--- START ---
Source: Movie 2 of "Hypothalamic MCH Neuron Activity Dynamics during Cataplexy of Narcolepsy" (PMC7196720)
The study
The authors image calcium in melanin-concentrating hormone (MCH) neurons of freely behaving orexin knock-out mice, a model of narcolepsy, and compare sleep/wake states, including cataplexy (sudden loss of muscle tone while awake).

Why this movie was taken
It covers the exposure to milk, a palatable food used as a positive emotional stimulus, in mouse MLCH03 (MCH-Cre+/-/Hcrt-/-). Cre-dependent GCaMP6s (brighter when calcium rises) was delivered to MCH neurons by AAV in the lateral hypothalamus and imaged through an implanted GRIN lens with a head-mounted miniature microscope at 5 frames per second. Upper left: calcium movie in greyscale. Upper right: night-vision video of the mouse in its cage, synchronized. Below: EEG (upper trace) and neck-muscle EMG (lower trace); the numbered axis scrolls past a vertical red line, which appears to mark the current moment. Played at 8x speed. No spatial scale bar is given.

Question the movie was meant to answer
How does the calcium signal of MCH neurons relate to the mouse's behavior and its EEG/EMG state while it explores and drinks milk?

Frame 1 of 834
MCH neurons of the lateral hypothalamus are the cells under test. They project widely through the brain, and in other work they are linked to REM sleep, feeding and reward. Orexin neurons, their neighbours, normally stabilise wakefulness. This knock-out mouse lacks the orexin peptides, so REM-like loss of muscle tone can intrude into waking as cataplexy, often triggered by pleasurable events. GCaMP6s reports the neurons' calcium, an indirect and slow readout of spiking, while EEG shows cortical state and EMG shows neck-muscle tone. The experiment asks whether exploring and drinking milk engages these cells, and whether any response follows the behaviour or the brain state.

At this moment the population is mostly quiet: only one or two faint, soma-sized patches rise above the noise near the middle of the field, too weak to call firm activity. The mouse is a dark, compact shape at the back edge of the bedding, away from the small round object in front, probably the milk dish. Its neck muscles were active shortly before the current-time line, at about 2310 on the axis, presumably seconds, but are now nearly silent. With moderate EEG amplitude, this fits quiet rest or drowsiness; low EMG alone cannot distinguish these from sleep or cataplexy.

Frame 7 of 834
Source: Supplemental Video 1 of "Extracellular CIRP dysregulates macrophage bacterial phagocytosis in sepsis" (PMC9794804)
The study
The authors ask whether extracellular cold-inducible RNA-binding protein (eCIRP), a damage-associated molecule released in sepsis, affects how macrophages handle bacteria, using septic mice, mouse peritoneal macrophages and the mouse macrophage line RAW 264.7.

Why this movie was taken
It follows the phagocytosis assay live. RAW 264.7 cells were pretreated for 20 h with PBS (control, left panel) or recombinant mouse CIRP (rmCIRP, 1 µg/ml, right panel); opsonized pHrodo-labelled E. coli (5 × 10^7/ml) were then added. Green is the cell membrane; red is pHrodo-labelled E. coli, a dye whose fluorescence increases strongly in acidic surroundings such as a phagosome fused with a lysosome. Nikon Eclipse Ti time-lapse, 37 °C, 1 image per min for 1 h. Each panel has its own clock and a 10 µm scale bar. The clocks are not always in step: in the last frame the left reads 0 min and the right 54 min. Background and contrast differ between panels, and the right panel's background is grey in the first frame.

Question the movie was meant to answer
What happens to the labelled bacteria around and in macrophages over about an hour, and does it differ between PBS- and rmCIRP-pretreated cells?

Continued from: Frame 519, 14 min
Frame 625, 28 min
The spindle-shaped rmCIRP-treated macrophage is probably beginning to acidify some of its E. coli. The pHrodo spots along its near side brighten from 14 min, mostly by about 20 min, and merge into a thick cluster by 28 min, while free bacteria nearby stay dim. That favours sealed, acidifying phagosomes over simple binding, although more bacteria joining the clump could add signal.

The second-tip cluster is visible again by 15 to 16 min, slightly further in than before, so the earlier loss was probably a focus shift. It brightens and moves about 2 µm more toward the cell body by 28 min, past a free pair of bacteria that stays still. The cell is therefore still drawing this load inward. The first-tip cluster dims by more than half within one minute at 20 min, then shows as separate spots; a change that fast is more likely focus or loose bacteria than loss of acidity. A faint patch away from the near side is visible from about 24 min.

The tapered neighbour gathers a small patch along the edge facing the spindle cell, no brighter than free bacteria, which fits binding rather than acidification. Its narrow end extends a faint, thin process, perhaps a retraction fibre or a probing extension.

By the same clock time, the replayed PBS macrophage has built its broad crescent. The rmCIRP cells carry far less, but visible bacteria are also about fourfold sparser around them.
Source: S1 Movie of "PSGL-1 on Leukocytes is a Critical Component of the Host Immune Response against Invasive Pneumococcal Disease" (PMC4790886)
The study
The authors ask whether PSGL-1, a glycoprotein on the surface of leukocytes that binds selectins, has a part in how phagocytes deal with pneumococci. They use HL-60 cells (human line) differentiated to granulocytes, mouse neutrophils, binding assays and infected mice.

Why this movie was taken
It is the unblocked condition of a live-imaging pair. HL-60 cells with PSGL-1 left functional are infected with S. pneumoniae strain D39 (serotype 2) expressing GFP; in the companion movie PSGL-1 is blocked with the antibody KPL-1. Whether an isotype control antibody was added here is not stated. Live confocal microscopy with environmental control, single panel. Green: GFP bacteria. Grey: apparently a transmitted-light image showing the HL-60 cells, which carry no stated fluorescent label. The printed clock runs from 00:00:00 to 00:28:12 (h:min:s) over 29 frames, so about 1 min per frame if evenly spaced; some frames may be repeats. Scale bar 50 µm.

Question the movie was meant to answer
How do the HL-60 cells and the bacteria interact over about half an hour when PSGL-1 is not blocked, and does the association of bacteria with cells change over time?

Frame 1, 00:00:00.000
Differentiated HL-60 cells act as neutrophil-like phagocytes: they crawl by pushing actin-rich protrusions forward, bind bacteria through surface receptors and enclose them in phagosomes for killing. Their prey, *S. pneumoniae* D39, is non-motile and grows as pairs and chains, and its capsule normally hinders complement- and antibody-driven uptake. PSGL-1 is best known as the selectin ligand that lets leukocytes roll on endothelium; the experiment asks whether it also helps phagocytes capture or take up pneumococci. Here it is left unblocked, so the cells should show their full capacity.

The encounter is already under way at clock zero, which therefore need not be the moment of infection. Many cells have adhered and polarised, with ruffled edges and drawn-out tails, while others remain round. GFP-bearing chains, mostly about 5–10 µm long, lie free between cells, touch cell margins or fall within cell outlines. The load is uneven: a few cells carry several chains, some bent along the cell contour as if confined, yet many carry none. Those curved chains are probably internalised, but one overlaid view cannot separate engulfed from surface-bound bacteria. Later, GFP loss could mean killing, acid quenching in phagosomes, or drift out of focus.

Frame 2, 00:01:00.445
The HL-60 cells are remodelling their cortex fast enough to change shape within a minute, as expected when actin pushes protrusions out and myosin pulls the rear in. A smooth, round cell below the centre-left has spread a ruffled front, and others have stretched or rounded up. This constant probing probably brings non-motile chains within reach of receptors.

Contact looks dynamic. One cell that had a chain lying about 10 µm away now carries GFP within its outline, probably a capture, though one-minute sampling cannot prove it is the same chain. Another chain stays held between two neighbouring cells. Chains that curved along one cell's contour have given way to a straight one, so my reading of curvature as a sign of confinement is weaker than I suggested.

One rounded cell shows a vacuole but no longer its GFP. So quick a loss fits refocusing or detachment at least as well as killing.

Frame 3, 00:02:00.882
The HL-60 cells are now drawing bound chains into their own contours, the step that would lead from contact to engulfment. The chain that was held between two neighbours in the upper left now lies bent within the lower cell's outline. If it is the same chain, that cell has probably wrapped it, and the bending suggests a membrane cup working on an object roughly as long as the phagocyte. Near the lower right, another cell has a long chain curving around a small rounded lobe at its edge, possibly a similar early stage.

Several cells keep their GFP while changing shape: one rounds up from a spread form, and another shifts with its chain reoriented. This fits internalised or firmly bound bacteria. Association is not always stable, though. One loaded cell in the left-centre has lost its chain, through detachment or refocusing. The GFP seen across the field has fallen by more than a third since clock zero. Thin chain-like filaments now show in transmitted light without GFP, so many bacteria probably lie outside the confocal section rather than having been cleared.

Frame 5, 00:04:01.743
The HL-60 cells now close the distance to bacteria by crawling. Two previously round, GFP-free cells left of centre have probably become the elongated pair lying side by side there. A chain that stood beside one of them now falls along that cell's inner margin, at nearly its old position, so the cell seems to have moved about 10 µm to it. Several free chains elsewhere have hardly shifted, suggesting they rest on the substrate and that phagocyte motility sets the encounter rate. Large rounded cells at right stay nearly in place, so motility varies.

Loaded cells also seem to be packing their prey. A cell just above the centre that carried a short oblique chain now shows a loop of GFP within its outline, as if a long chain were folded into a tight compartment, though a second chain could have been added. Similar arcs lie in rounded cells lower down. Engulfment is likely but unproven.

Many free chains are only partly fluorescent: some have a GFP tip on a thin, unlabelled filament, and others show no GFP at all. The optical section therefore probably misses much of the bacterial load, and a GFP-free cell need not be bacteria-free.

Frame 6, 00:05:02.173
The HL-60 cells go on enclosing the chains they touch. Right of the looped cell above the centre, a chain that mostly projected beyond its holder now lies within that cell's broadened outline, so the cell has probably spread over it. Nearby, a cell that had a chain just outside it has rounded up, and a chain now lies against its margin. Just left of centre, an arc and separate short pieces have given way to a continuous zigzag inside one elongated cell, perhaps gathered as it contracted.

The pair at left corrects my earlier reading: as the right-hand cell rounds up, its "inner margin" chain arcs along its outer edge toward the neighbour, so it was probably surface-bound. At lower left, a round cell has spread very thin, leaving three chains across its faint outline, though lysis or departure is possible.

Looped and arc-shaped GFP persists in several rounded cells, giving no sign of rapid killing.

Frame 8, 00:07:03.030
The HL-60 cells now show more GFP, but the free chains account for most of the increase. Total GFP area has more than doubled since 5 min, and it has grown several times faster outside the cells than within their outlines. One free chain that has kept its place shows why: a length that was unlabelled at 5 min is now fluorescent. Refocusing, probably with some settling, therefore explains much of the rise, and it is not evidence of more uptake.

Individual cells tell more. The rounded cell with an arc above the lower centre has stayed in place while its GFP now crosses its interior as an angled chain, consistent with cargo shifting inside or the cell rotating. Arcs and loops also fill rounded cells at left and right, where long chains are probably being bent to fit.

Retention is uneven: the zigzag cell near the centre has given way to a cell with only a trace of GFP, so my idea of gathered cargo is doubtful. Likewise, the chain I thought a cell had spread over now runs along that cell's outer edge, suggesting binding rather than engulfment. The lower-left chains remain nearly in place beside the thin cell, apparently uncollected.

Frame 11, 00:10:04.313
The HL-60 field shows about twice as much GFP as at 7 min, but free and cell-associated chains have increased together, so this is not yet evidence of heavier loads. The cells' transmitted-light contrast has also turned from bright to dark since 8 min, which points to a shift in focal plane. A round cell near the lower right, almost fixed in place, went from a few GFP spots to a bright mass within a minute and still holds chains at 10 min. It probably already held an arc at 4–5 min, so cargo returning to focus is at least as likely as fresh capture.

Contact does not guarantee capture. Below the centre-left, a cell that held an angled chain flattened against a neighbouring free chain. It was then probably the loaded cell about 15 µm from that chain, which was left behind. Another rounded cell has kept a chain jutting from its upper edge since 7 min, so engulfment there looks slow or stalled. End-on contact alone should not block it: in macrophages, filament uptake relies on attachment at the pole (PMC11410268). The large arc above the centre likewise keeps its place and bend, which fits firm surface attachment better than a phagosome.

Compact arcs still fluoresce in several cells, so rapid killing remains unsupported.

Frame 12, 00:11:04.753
--- END ---
• _ASSIGNMENT_: The lines that mention the word "Source" should be pulled from the records above.

• _SOLUTION_:
Source: Movie 2 of "Hypothalamic MCH Neuron Activity Dynamics during Cataplexy of Narcolepsy" (PMC7196720)
Source: Supplemental Video 1 of "Extracellular CIRP dysregulates macrophage bacterial phagocytosis in sepsis" (PMC9794804)
Source: S1 Movie of "PSGL-1 on Leukocytes is a Critical Component of the Host Immune Response against Invasive Pneumococcal Disease" (PMC4790886)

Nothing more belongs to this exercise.